I guess I feel like when you make vows they mean something. If we never reconcile or I end up giving up on that notion, I want to be able to walk away knowing I tried all I could and there wasn’t anything else I could do
Everyone on HS understands that vows mean something. In my case, doesn't matter if we reconcile.....he cannot change what I promised and it is very very clear to me and always has been.
There is a movie called "Fireproof". It is a Christian movie about a marriage in trouble. When I watched it many years ago I thought it was hookey.....but one thing stood out for me..."you never leave your partner behind in a fire".
This is my belief, was what I was brought up to believe, was what my faith tells me, what God tells me. I am a minority on HS and I think some find me annoying. However, the growing that we do, if we listen to our inner voice, will lead us to what we must do to stay healthy and well.

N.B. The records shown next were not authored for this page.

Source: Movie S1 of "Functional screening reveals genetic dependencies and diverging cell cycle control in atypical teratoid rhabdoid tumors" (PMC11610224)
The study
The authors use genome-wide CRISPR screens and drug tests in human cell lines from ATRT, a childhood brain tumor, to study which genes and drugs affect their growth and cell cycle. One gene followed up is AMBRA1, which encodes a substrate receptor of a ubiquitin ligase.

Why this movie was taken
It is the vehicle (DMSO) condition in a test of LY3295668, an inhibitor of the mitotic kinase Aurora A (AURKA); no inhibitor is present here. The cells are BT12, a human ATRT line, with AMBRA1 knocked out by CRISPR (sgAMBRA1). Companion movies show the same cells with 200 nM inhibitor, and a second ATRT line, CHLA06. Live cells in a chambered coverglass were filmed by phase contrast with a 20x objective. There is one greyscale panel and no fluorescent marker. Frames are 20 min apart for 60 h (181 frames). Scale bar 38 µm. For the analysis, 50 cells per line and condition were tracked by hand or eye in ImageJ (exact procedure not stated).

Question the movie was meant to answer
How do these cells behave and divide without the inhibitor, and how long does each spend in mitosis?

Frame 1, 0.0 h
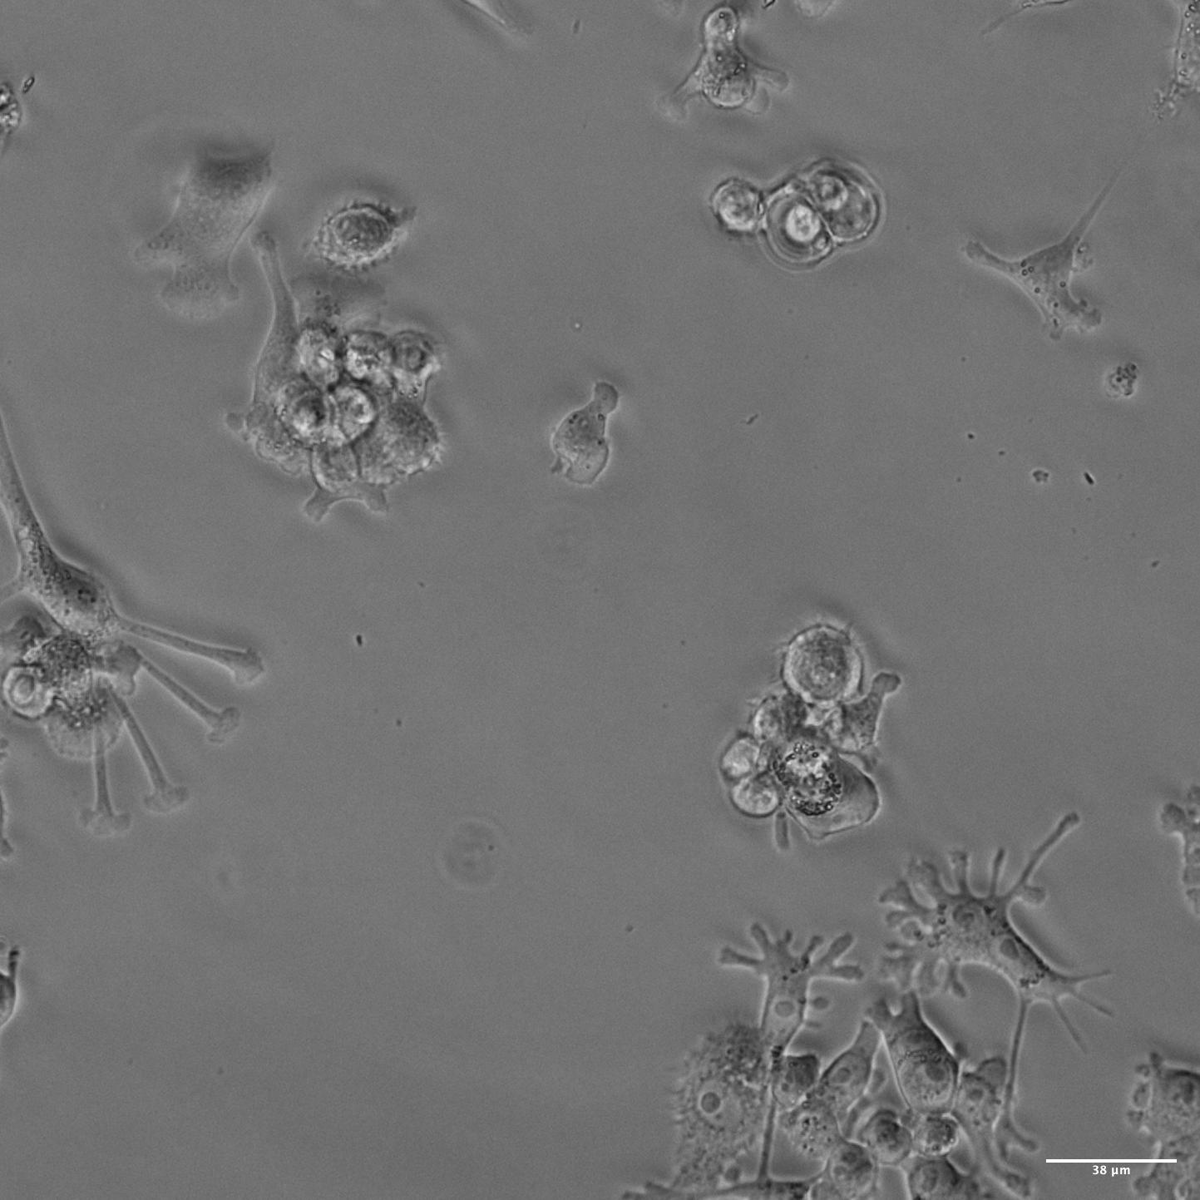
These are BT12 cells, a human ATRT line; such tumors typically lack SMARCB1, a chromatin-remodelling subunit. Here AMBRA1 is also knocked out. In other cells, AMBRA1 directs the CUL4-DDB1 ligase to destroy D-type cyclins, so its loss should raise cyclin D, strengthen CDK4/6 activity and ease entry into S phase. Aurora A acts later, maturing centrosomes and building the bipolar spindle. With only DMSO present, Aurora A should work normally, giving the baseline mitotic duration against which its inhibition is judged. An adherent cell usually rounds up to divide, then splits and respreads, so rounding and cleavage can time mitosis without a marker.

The culture is sparse and mixed in shape. Many cells are in interphase, spread on the glass with visible nuclei and nucleoli; several extend long, club-ended processes that probably anchor or explore. Others cling together in clumps, where cell-cell adhesion seems to compete with spreading. The large round cell atop the lower clump, with fine fibres at its edge, could be mitotic, but roundness alone could also mean weak attachment. Its coarsely granular neighbour is probably dying, and the rounded trio holds large internal bodies, either vacuoles or engulfed cells. No cell is clearly cleaving yet.

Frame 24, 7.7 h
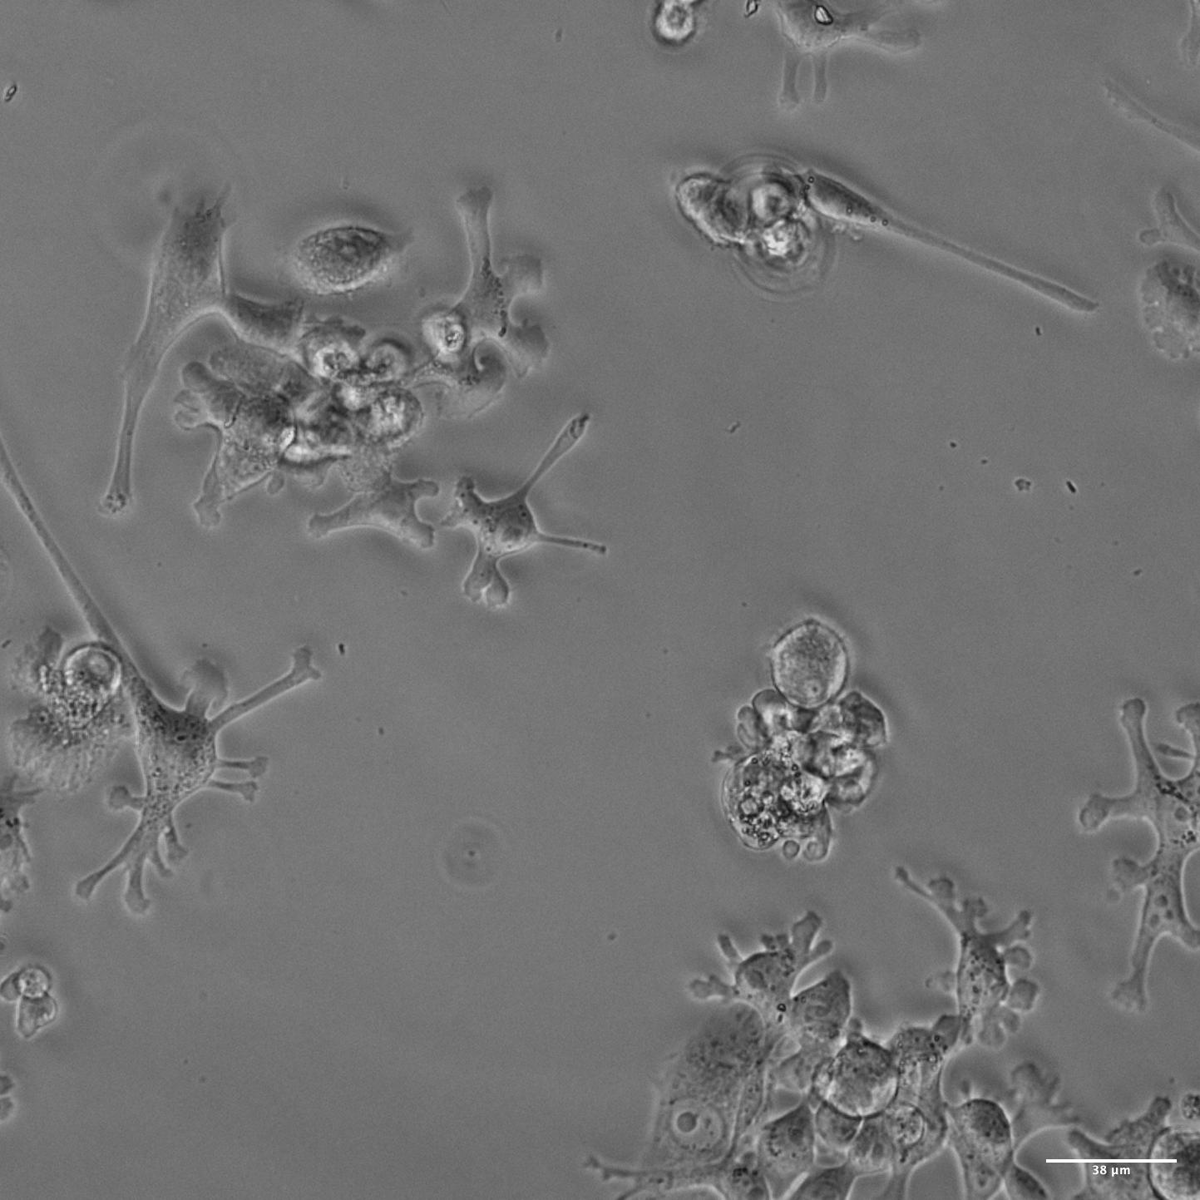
The first clear division comes just after focus returns at 3 h. In the lower colony a broad, many-fingered cell is spread at 3.3 h, pulls in to a dome by 3.7 h and by 4.0 h is two bodies that share its dark granules; both respread by about 6 h. Rounding and splitting within 40 min is what working Aurora A and a bipolar spindle should give.

Elsewhere the cells remodel adhesion and migrate. From about 3 h, members of the upper clump extend broad, club-ended lamellae, so substrate traction, probably actin- and integrin-driven, begins to outcompete cell-cell adhesion. The small isolated cell becomes multipolar and approaches them. In the branched cell at the left, the body advances toward its leading processes, leaving a drawn-out tail, which suggests forward traction with slow rear release.

The large round cell atop the lower clump stays round without cleaving. Poor attachment is likelier than mitosis, though arrest is possible. Its granular neighbour looks vacuolated, consistent with degeneration. In the lower colony, a cell cupping a round neighbour shares one outline with it by 5.3 h, perhaps a cell-in-cell pair.

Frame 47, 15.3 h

For me, it made no difference when I had contact with him and when I didn't have contact with him. It is possible to detach and still have contact and that is how I live, 12 years later.
There is nothing I would change about showing him that he is loved. That is a grace that has been given to me, to be able to be at peace with this, even though it took many years to get here.
Each of us will find our way through. You are doing well and try not to be hurrying through the healing process. It is layers and layers of grief that we must process and will cause other losses as sell to come to the surface.